One option for collecting these data would be to invite someone you trust, a colleague or coworker, to come and observe your classroom. While you would know the purpose of the visit and would probably act a little unnaturally with someone watching your every move, most people revert back to form after just a few minutes of observation. The observer, sitting unobtrusively in the back of the room somewhere, could take simple notes on statements and create a tally chart, scripting the exact wording if time and circumstances allow.
For those of you that don’t have the luxury of inviting someone to come in and observe your classroom, or if your students would act so differently in the presence of another adult that the data would be skewed, a digital option remains. Place a tablet or even your smartphone in an indiscreet place, perhaps on top of a filing cabinet, and hit record. Though the sound quality might not be ideal, this serves as a simple solution to the problems that arise from an in-person observation.
While there is no set standard for the ideal ratio between positive and neutral/negative interactions, the former should largely outweigh the latter. If the ratio drops below 4:1 (positive:neutral/negative), then the classroom could most likely be described as one with a cold or even negative atmosphere.
Practice
Presuming positive intent would be a significant change for many educators. Like any new skill, it will take time, persistence, and grace. You will mess up and you will lose your cool. Perfection is not realistic so go ahead and forget about that.
Take a moment to think about your most troubled student. It can be a current student or one that is seared into your memory. Think about some of that student’s most heinous actions and narrate them using positive intent. What was the child thinking or doing that caused the behavior? Here’s an example.
Daniel is in one of his moods. He runs in from the hallway, shoves past two students also walking in, and jumps onto the bean bag in the library center. The book balancing on the bean bag flies across the room, smacking Desiree in the face and causing her to instantly tear up. Drew, sitting next to Desiree, thinks that the whole thing is hilarious and laughs harder once he sees that Desiree is crying!
It would be easy to assign negative intent to Daniel. But perhaps he was just excited. Coming in from recess, he typically has a hard time settling down to silent reading time. He’s still full of energy and he usually roams throughout the room for several minutes before finding a seat. Today, his group was going to be able to read in the library center. Maybe he wanted to claim the bean bag for himself.

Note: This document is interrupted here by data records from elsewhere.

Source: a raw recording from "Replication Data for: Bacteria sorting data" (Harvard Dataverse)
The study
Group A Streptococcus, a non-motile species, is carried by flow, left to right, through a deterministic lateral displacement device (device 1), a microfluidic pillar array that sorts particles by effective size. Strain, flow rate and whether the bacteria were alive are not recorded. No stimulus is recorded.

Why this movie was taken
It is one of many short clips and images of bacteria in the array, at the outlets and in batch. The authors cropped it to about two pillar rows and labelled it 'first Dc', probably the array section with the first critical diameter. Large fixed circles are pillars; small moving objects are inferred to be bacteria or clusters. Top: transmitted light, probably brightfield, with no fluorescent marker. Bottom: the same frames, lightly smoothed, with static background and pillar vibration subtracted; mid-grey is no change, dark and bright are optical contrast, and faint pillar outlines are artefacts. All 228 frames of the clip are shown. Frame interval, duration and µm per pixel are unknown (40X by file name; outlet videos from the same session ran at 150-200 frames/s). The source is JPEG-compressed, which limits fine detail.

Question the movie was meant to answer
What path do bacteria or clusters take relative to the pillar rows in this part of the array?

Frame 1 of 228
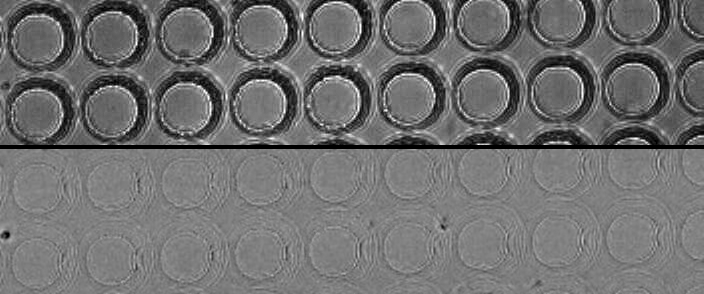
Group A Streptococcus cannot swim, so flow decides where each cell goes in this pillar array. The species consists of cocci, each slightly under a micrometre wide, which divide along one axis and often stay joined as chains. How completely the daughters separate therefore sets the size and shape of the object being sorted.

In deterministic lateral displacement generally, a particle below the critical diameter stays with its streamline and periodically slips between pillars into the neighbouring lane (zigzag mode). A larger one is pushed off its streamline at each pillar and follows the tilted row (bump mode). Chains complicate this, because their effective size depends on how they rotate and align near a pillar. The movie asks which path these bacteria take.

The suspension looks dilute here. A compact dark body, probably a cell or small cluster, sits in the lane between the two rows at the upstream end. A smaller one lies farther along that lane, near the gap after the sixth pillar, and fainter candidates lie nearby and in the lane below. Chain length is not resolved. The rows climb gently downstream, so a bumped object should climb with them, while a zigzagging one should drop across a row. One frame cannot show which, or whether any object is stuck.

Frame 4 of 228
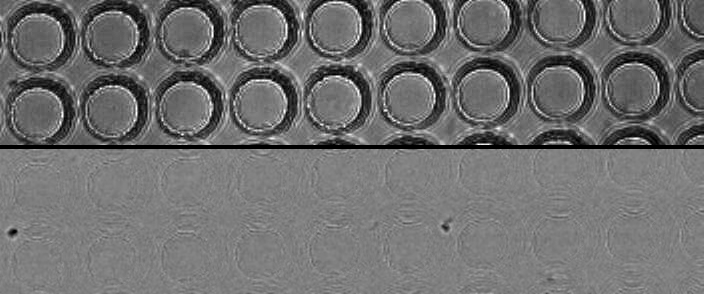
Flow is carrying the bacteria downstream at different speeds, which suggests these three at least are suspended rather than stuck. The compact upstream body moves steadily toward the first lower-row pillar and rises slightly along its upstream shoulder. It looks a little longer and tilted by the end, as a pair or short chain turning in shear might, but its individual cocci are not resolved.

The smaller body behind the sixth pillar advances only about half as far. It sits by the space between successive pillars of the same row, where fluid in such arrays is generally slower. The faint one in the lane below moves farthest as it enters a constriction between rows, where flow should speed up. Depth may also contribute, because flow slows near the floor and ceiling.

No body has crossed a row yet. The upstream rise fits either a streamline curving around the pillar or the start of a bump.

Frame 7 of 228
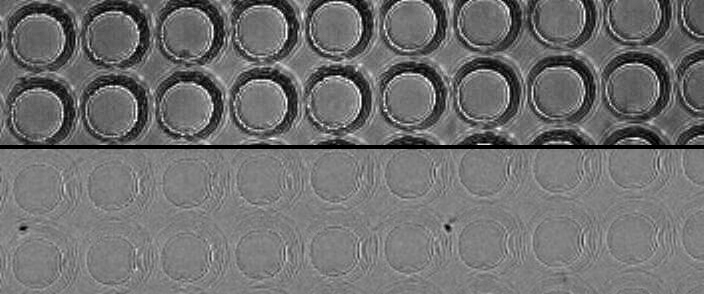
Flow is lifting the upstream bacterium, or short chain, over the shoulder of the first lower-row pillar and turning it as it goes. Its tilted long axis flattens toward the flow direction as it nears the gap between rows. Shear and the converging flow would do this to a pair or short chain, and in other lateral displacement work such alignment brings a chain's effective size closer to its width. It is already speeding up, covering about half as much again as in the previous interval, because the fluid carrying it is being squeezed toward the gap. There is no sign of sticking, but it has not yet passed the pillar crest, so bump and zigzag remain open.

The body behind the sixth pillar barely advances and settles slightly toward the space between the sixth and seventh pillars. Slow fluid there probably explains the delay, though brief wall contact is possible. This could be the first step of a zigzag, but the shift is too small to call. The faint body below moves faster than the upstream one as it passes through its own constriction.

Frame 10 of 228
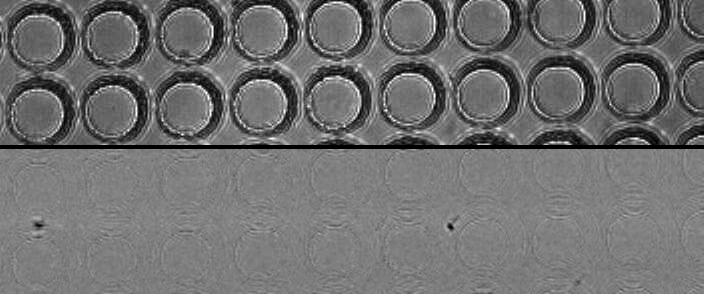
The constriction between the rows keeps accelerating the upstream bacterium or short chain. Its forward step grows by about half over the previous interval as it reaches the crest of the first lower-row pillar, as expected when the same fluid volume squeezes through a narrower gap. Its rise levels off, and its long axis now lies roughly along the flow, consistent with shear alignment. The bands around it are probably optical effects of the nearby pillar edges, not extra cocci. What follows the crest will decide its path: dropping behind this pillar means zigzag, clearing the next means bump.

The body behind the sixth pillar still creeps forward, more slowly than the other two, but its earlier settling has not continued, which weakens the hint of a zigzag. A faint extension persists on its downstream side, perhaps a second cell or a chain end.

The faint body below passes its own constriction and dips slightly, which a streamline curving behind a pillar could equally produce. No row crossing is visible yet.

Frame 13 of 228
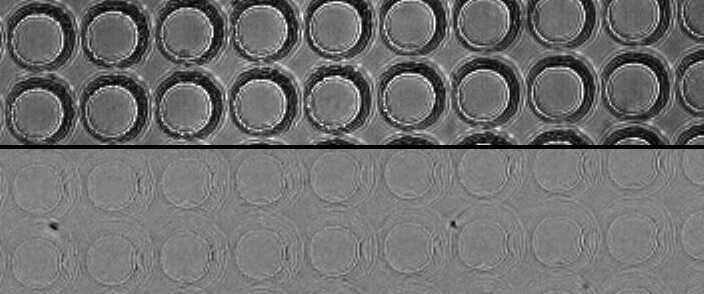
Having cleared the crest of the first lower-row pillar, the upstream bacterium or short chain now follows flow that widens into the space behind it. It keeps an even forward pace, but its path bends from level to slightly downward. Its long axis tips the same way, leading end down, the reverse of its tilt on the climb. A short chain kept aligned by shear with a curving streamline would do this. The dip is still small, so the second pillar will decide between zigzag and bump.

The body behind the sixth pillar creeps forward and now rises a little toward the upstream shoulder of the seventh. This further weakens the zigzag hint, though it remains far slower than the upstream body, probably because it lies in slow fluid near a pillar or a channel wall.

The faint body below drops more steeply as it leaves its constriction, heading toward the space between two pillars of the next row down. It is the best zigzag candidate so far, but it is close to leaving view and has not visibly crossed.

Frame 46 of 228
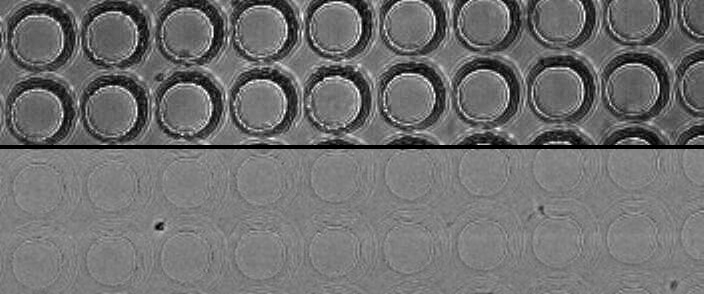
Shear turns the upstream bacterium or short chain end over end while flow carries it past the second lower-row pillar to the third's upstream shoulder. Leaving the first crest it tips leading end down, stands across the flow in the open space, and is leading end up again at the second pillar: a forward roll of about half a turn. Fluid moving faster away from the lower pillar than beside it would roll it this way. Behind the second pillar it looks compact, and no such turn is resolved.

The body formerly behind the sixth pillar clears the seventh and climbs toward the eighth. Its faint extension, ahead of the dark end at first, now trails behind and below it, so this too is a two-part object, probably a chain, that has turned over. It lags only modestly, so its earlier crawl was probably slow fluid, not adhesion. A fainter body follows it past the sixth pillar, and the faint body in the lane below clears another pillar. None crosses.

This fits bumping but does not prove it: the rows climb by about one twenty-fourth of the pillar spacing per pillar, so if flow runs level, even a zigzagging cell would cross only about once in two dozen pillars.

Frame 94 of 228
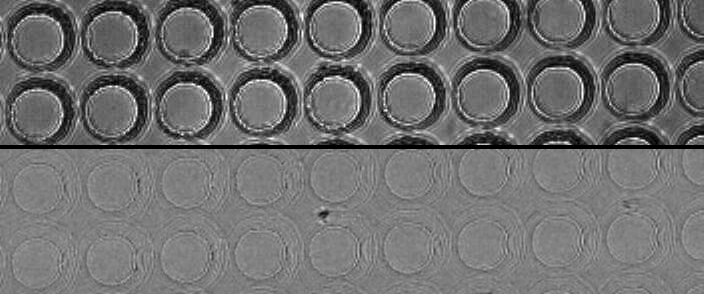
Flow keeps the bacteria in their lane, passing one pillar after another without dropping across the lower row. The upstream cell or short chain advances about two pillar spacings, from the third pillar's shoulder to the fifth's. Behind the fourth pillar it slows to about half its crest speed and again rolls forward by about half a turn, standing across the flow before its leading end lifts toward the fifth constriction, where it roughly doubles its pace. It looks compact in open fluid, which favours a pair or small cluster over a long chain.

The two-part body clears the eighth pillar, then settles into the space between the eighth and ninth and almost stops there, around frames 65 to 82. It turns over as it enters: the fainter part swings from behind, over the top, to the front, and the dark end is left low and trailing. Flow then draws it out to the ninth crest. It covers only about three-fifths of the main body's distance, because near-pillar fluid is slow, not because it stuck.

The first faint body below left view near frame 58; a second, slower one follows it. In the main lane, one faint body passes the seventh pillar and another lags behind the main body. None crosses. Four pillars passed fits bumping, but is too few to exclude a long zigzag.

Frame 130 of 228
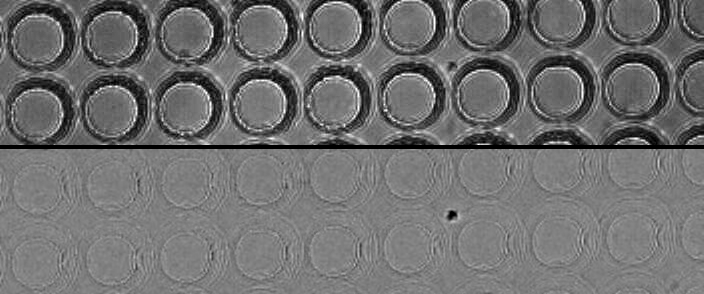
Flow has carried the main bacterium, probably a pair or small cluster, over the fifth and sixth lower-row pillars without a crossing. It moves fastest near the sixth crest, then slows to less than half that pace and dips slightly as the flow widens toward the seventh. Suspended cells do this when the same fluid volume spreads into a broader space. In open fluid its outline becomes compact and faintly two-lobed, supporting a pair or small cluster, though cocci remain unresolved.

At the sixth crest it passes close to midway between the rows rather than visibly hugging the lower pillar, although edge optics hide the true walls. Its height above the pillar is the same there as at the first five crests, to within about half a percent of the pillar spacing. Level flow should by now have brought it measurably closer to the lower pillar, so it is being held relative to the row, which favours bumping.

The two-part body cleared the ninth pillar and left view near frame 122 without crossing, so its fading at the crest was not arrest. Fainter bodies follow in the same lane, one of them past the eighth pillar, and another creeps through the lane below, probably in slow near-pillar or near-wall fluid.

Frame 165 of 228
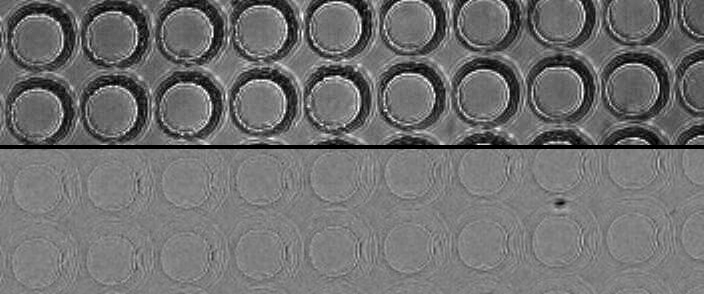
Converging flow draws the main bacterium, probably a pair or small cluster, through the eighth constriction after carrying it over the seventh pillar, still with no row crossing. Its pace rises about two and a half times between the open space and the eighth crest, as fluid squeezes between the rows. On the way it rolls forward through about half a turn: it lies along the flow over the seventh pillar, tips leading end down, stands across the flow in the open space, then comes up leading end first and lies flat again at the eighth crest. The same roll occurred behind the first and fourth pillars. Slower fluid beside the lower pillar than farther from it would turn a slightly elongated object this way, although pillar-edge optics blur its outline in the gaps.

At the crest the bacterium again sits close to midway between the rows. If it merely followed level flow, it should enter each successive gap slightly closer to the lower pillar. No such drift appears across eight crests, over which the row climbs by about a third of a pillar spacing. That favours bumping over a long-period zigzag, provided the flow really runs level, and repeated acceleration without arrest argues against adhesion.

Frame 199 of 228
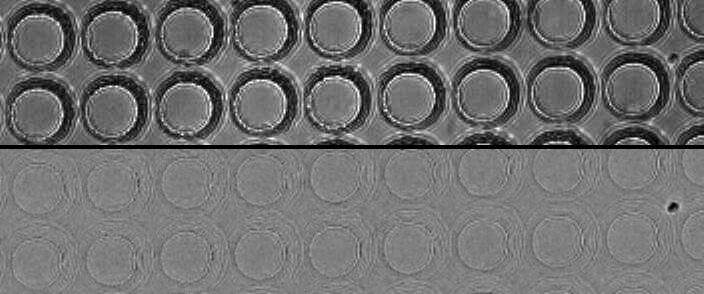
Flow has carried the main bacterium, probably a pair or small cluster, over the ninth lower-row pillar and into the space behind it, completing nine passages without a row crossing. It slows to less than half its crest speed as the fluid spreads, and its path dips slightly and then nearly levels. It lies along the flow in the gap, rounds up at the exit, then shows a two-lobed outline with the leading end raised. That suggests a short object turning in changing shear, although refocusing away from the pillar edges could contribute.

The bacterium has risen with the row at every crest, and its height above the pillar has stayed constant to about half a percent of the pillar spacing over all nine. Level flow would move it only slightly per gap, but over eight spacings the shift should reach roughly a quarter of the gap. Its absence makes a zigzag unlikely unless the flow itself runs along the row. Its position near mid-gap remains odd for a small bumped object; the true gap may be narrower than it looks.

The faint body ahead of it has cleared the ninth pillar and left view without crossing. A faint, elongated body far behind lingers in the slow space between the fifth and sixth pillars.

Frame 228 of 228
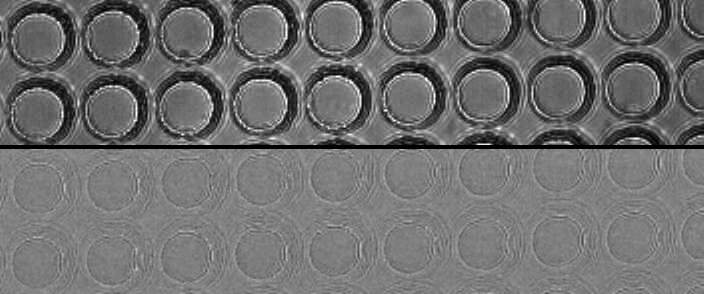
Flow has carried the main bacterium, likely a pair or small cluster, out of view as it climbs toward the tenth pillar; it was last seen near frame 209, still in its lane. The array is not empty, however. A faint, elongated body several times longer than the main one, probably an out-of-focus chain, leaves the space behind the fifth pillar and passes over the sixth. It appears bent as it rounds the sixth pillar's upstream shoulder and lies along the flow near the crest, as a flexible chain drawn into faster fluid would, although pillar-edge optics may exaggerate the curve. It is still moving and still in the lane at the end.

The suspension is dilute, but the main bacterium overtook slower bodies in its lane, so neighbours cannot be ruled out as an influence. The tracked bodies left no visible residue on the pillars they passed, so there is no sign that they adhered. A few faint fixed marks persist beside pillars; these could be stuck cells, debris or pillar defects, and background subtraction would hide any cell that never moved.

Overall, the main bacterium followed the rising row past nine pillars at a constant height and never crossed. That favours bumping. The flow direction and true gap width, or the outlet position, would be needed to confirm it.

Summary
Group A Streptococcus cannot swim, so flow carries the cells through the array, and their size and shape should affect which lane they keep. At frame 1 a compact body, probably a pair or small cluster, enters between two rows with a smaller, two-part one ahead. The main body reaches the first crest near frame 11 and the eighth near frame 165, has passed nine pillars by frame 199, and leaves near frame 209. It takes about 22 frames per pillar, speeding up about twofold or more in each constriction and slowing and dipping as the fluid widens. Behind the first, fourth and seventh pillars it rolls forward by about half a turn. The two-part body turns over too, lingers between the eighth and ninth pillars (frames 65 to 82) and leaves near frame 122. Fainter, slower bodies pass in the same lane, and one is still moving at frame 228. In the lane below, one faint body leaves near frame 58 and a second creeps along until about frame 157. No tracked body visibly adhered or crossed a row.

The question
This movie answers the question largely for the main body. It follows its tilted row past nine pillars without crossing, and at every crest its height above the pillar is the same to about half a percent of the pillar spacing. The row tilt implies a crossing about once in 24 pillars, so the lack of a crossing alone proves little, but level flow over eight spacings should shift a passive cell by roughly a quarter of the gap. The pillar columns stand nearly upright, which fits level flow. This favours bump mode, and the authors' own label, "displaced", agrees. The other bodies also kept their lanes, but their tracks are too short or faint to assign a mode. Flow direction, strain, viability, true size and gap width are unknown; tracer beads, longer tracks or outlet positions would confirm it.

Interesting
First, the main body is held at a constant height yet passes close to midway between the rows. In other arrays the critical diameter follows about 1.4 times the gap times the tilt to the power 0.48 (PMC8951003), or about three-tenths of the gap here, so a bumped sphere near that limit should pass nearer the pillar. The real gap may be narrower than the optics suggest, or the flow may run along the row. Confidence is moderate; tracer beads and measured pillar walls would test it.

Second, the two-part body and, after some pillars, the main body roll forward about half a turn, so their effective size probably varies along the array instead of being fixed by alignment. The sense of the roll suits fluid that is slower beside the lower pillar. Confidence is moderate for the turning and low for its effect on sorting. Faster, higher-magnification imaging with a wall stain would test it, comparing dispersed cocci with chains.

Third, the faint object behind the seventh pillar around frames 80–90 is a slow body followed from frame 1; it dips there, clears the eighth and ninth pillars and leaves near frame 185, so it is not a zigzag within this view. Another faint body is elongated and appears bent over the sixth pillar near frames 205 to 220, possibly a flexible chain. Confidence is low, because it is out of focus; depth-resolved imaging would help.

While his actions still need to be addressed, they can be discussed from a different frame of mind when viewed through positive intent.
In the scenario above, Daniel would have probably been willing to practice walking into the classroom and even apologizing to Desiree if the teacher recognized his eagerness and gave him an opportunity to try again. If fussed at, however, he would have gotten defensive and a negative spiral would have begun yet again.
Try it out yourself. Recollect a recent experience and revisit it through a positive lens. How would that assumption have changed your interactions? Could the subsequent power struggle have been minimized or even avoided if you had approached it differently?